* Problem
Leaving out the pictures, return word for word the stretch of entries below from the line holding "Frame 8, 00:02:13.963" through the line holding "Frame 53, 00:15:45.976".

====

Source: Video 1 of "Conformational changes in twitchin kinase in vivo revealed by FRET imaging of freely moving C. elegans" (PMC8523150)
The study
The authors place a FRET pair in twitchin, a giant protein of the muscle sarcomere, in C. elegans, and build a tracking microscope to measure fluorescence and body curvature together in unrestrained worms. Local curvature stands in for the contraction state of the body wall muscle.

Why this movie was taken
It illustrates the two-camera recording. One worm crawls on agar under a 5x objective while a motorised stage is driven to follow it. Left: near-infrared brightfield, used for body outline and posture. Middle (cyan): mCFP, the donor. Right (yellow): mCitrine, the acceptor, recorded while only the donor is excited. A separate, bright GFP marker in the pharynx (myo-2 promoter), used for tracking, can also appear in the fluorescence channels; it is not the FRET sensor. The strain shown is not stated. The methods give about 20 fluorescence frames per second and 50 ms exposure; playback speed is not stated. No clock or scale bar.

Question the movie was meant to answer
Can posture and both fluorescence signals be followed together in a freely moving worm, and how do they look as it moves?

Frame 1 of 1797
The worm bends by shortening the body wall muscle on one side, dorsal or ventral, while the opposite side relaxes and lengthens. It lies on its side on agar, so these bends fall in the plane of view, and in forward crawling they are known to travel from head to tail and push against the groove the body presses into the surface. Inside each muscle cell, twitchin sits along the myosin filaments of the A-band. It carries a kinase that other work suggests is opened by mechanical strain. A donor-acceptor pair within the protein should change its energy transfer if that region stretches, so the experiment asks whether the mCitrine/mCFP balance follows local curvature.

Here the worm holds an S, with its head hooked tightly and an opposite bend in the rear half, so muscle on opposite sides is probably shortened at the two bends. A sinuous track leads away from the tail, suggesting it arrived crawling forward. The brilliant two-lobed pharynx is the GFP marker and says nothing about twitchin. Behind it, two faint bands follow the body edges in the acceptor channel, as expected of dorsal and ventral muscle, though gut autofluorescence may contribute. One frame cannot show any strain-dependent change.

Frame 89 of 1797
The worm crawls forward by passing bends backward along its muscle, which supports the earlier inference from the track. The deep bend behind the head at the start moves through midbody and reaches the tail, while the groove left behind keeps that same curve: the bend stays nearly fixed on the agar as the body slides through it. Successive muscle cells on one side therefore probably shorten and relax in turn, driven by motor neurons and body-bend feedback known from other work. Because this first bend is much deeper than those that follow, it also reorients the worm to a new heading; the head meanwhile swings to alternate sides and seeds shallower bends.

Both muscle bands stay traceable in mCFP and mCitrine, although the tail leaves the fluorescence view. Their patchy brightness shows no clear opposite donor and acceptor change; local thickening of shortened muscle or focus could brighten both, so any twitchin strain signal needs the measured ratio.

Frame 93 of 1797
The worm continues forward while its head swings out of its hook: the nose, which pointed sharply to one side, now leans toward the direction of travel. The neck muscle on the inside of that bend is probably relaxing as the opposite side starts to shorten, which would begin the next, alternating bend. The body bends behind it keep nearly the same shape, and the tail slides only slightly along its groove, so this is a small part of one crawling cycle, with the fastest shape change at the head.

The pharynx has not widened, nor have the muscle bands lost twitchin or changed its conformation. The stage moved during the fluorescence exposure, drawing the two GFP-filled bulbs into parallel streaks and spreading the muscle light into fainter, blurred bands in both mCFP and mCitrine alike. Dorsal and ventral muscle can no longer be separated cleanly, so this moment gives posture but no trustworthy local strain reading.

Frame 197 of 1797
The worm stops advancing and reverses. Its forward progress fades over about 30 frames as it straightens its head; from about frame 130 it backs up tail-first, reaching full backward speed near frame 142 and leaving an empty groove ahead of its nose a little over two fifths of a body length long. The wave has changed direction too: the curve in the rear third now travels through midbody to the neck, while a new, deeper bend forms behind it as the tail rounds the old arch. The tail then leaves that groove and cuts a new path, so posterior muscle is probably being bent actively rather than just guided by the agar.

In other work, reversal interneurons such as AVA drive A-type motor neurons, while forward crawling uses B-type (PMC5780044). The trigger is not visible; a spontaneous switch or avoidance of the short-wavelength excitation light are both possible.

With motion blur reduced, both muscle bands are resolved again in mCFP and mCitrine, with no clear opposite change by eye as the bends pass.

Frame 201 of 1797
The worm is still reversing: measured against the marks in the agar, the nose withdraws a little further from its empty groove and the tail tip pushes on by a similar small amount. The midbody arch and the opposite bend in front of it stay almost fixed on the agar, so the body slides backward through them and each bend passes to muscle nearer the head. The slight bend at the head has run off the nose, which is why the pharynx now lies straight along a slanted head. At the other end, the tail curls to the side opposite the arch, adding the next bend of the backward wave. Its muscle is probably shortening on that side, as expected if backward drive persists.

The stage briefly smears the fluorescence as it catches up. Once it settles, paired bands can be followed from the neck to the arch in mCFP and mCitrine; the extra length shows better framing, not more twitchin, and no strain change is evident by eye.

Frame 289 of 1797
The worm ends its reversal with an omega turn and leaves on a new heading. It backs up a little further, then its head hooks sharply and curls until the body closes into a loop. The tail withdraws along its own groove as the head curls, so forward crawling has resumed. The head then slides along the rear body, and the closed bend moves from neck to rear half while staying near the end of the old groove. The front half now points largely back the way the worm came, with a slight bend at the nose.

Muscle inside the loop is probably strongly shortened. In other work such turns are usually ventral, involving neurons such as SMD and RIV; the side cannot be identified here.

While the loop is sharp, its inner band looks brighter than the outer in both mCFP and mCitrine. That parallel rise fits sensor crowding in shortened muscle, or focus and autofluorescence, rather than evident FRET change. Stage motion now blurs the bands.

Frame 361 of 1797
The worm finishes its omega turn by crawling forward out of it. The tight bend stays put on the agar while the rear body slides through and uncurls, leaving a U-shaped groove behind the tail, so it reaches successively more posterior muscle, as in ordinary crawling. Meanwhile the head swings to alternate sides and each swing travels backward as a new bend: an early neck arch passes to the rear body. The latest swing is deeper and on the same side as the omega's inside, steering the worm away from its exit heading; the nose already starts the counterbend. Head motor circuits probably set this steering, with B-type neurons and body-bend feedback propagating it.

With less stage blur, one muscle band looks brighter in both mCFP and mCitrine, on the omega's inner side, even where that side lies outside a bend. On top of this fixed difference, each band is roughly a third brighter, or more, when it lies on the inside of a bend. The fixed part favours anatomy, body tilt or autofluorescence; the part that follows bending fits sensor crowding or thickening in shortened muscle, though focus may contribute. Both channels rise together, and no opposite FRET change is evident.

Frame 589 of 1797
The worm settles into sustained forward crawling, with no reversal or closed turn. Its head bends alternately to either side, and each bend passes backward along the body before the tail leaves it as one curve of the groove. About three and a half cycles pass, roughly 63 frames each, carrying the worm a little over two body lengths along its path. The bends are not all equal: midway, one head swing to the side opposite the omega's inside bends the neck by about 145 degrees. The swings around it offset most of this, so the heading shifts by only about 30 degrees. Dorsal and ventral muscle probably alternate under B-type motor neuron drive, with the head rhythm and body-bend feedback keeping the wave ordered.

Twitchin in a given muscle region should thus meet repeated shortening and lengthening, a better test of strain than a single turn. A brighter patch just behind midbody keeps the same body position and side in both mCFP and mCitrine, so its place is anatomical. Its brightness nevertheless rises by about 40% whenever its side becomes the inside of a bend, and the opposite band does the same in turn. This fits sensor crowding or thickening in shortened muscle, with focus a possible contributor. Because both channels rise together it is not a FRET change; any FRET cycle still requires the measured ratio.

====

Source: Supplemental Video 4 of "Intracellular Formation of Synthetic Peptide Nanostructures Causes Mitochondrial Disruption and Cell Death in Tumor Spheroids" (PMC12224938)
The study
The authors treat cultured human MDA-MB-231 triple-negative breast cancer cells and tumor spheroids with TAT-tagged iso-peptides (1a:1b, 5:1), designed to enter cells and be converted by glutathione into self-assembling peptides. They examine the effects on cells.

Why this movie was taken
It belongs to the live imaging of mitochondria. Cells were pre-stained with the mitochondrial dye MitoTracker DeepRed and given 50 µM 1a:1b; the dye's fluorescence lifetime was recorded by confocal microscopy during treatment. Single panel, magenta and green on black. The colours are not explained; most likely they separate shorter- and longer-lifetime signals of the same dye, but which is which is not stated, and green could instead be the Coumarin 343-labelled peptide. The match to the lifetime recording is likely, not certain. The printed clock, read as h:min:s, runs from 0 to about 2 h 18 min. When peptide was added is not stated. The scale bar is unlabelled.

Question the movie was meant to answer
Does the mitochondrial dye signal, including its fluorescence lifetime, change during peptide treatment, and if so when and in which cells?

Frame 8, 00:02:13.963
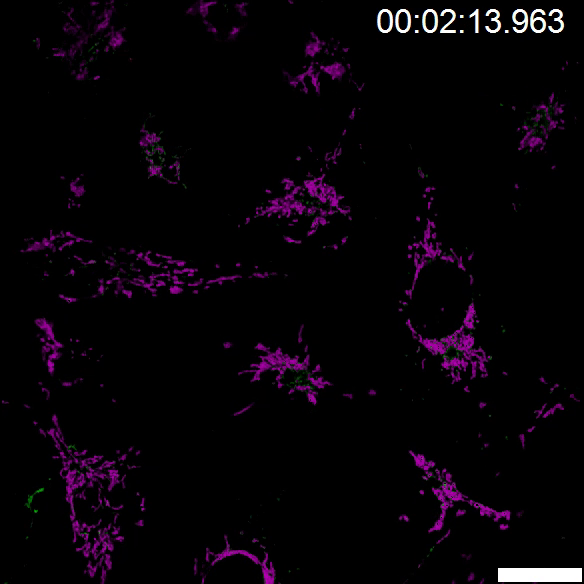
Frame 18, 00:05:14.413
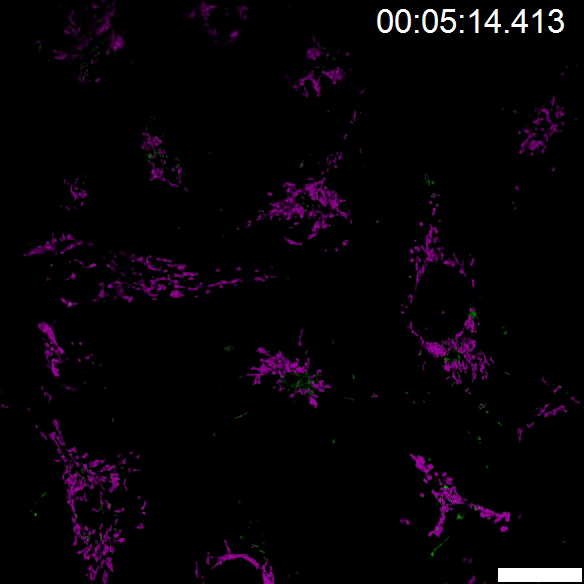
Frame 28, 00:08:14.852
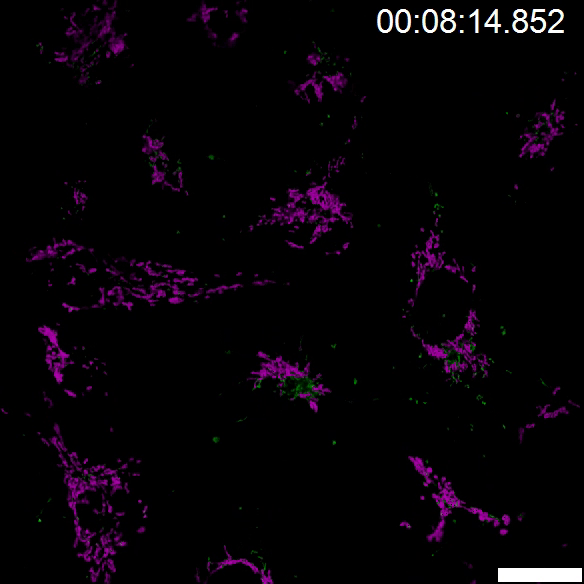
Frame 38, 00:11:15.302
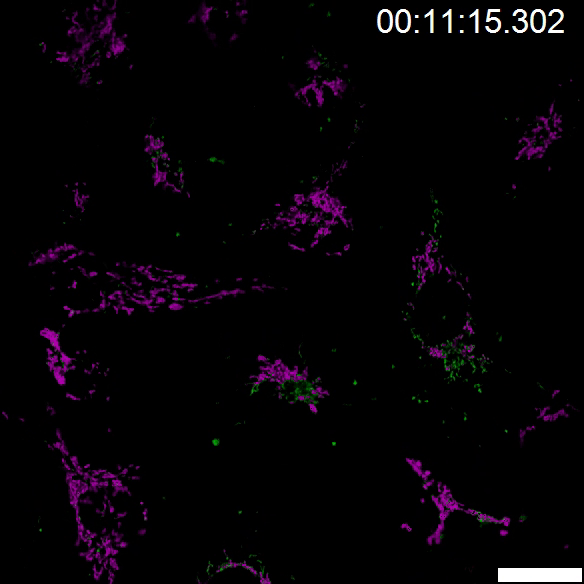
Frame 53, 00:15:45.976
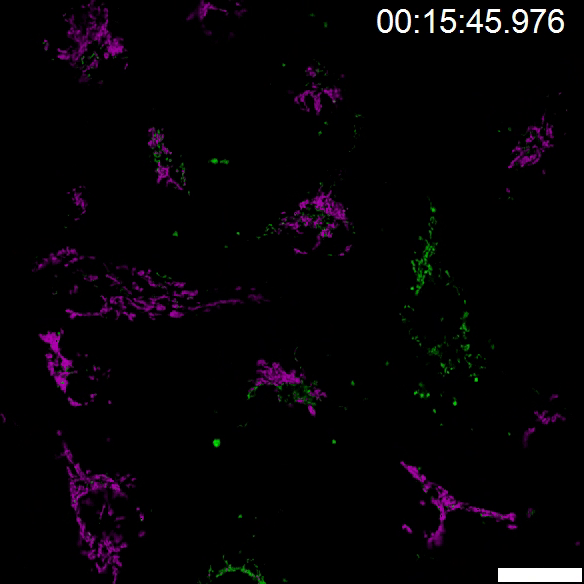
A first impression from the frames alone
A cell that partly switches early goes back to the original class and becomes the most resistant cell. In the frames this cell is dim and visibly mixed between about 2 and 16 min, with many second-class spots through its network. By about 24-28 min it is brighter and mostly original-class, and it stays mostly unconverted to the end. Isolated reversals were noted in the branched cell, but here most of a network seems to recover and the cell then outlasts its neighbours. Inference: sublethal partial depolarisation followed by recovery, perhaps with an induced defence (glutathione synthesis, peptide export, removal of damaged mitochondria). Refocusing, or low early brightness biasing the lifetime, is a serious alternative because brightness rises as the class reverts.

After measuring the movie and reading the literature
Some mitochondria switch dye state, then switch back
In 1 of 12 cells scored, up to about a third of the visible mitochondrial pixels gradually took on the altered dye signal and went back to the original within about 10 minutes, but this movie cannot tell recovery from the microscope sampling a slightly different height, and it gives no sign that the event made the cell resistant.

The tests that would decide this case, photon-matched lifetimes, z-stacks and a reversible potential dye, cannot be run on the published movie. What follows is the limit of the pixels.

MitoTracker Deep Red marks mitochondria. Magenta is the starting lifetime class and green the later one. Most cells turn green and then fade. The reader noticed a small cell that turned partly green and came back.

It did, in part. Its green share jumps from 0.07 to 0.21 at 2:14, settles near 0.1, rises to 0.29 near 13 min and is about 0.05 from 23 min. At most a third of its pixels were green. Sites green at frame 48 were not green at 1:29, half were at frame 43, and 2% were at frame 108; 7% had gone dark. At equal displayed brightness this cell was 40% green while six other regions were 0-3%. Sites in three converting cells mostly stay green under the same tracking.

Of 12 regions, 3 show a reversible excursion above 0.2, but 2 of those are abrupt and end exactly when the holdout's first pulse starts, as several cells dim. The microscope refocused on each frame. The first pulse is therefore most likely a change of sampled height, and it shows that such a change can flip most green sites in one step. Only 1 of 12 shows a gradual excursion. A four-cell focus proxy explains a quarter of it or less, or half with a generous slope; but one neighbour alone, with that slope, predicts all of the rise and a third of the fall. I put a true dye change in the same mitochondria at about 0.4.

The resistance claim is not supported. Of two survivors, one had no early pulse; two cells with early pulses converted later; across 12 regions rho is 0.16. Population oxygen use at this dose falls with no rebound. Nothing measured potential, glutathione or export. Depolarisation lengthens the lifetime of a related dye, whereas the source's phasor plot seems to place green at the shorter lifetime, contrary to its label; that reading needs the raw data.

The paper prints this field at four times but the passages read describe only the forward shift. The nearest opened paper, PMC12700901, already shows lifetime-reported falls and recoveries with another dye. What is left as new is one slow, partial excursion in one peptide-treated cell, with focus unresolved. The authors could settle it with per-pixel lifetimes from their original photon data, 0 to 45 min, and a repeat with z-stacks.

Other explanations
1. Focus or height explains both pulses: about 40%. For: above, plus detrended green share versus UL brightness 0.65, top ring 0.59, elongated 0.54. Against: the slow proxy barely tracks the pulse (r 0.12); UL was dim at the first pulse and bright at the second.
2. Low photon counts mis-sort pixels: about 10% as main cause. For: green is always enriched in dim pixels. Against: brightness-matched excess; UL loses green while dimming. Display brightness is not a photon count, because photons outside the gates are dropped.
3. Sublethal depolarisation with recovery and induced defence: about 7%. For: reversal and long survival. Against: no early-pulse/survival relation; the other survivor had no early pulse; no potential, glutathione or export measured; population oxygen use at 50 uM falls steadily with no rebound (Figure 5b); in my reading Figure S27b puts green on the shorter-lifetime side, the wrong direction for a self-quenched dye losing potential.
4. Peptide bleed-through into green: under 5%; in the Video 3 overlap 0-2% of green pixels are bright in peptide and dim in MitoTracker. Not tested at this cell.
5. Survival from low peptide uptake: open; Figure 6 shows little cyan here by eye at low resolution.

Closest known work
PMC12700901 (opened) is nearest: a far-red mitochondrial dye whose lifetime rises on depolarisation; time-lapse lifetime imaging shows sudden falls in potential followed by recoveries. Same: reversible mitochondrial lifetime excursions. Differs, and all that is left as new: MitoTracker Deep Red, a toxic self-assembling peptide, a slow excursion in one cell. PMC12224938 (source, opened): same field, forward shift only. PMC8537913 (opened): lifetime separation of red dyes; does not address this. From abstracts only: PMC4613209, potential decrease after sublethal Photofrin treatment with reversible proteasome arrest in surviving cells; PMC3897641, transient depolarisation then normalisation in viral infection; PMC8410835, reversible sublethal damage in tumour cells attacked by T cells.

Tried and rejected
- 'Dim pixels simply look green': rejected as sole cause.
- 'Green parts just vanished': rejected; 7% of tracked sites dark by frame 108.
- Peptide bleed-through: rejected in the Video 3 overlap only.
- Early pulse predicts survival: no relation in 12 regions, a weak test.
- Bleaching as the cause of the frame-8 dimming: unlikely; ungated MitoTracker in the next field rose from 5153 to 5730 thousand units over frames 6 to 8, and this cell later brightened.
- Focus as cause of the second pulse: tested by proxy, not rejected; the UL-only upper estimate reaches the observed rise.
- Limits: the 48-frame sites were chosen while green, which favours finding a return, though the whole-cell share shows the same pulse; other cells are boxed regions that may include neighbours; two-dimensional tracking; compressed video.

====

* Answer box
Frame 8, 00:02:13.963
Frame 18, 00:05:14.413
Frame 28, 00:08:14.852
Frame 38, 00:11:15.302
Frame 53, 00:15:45.976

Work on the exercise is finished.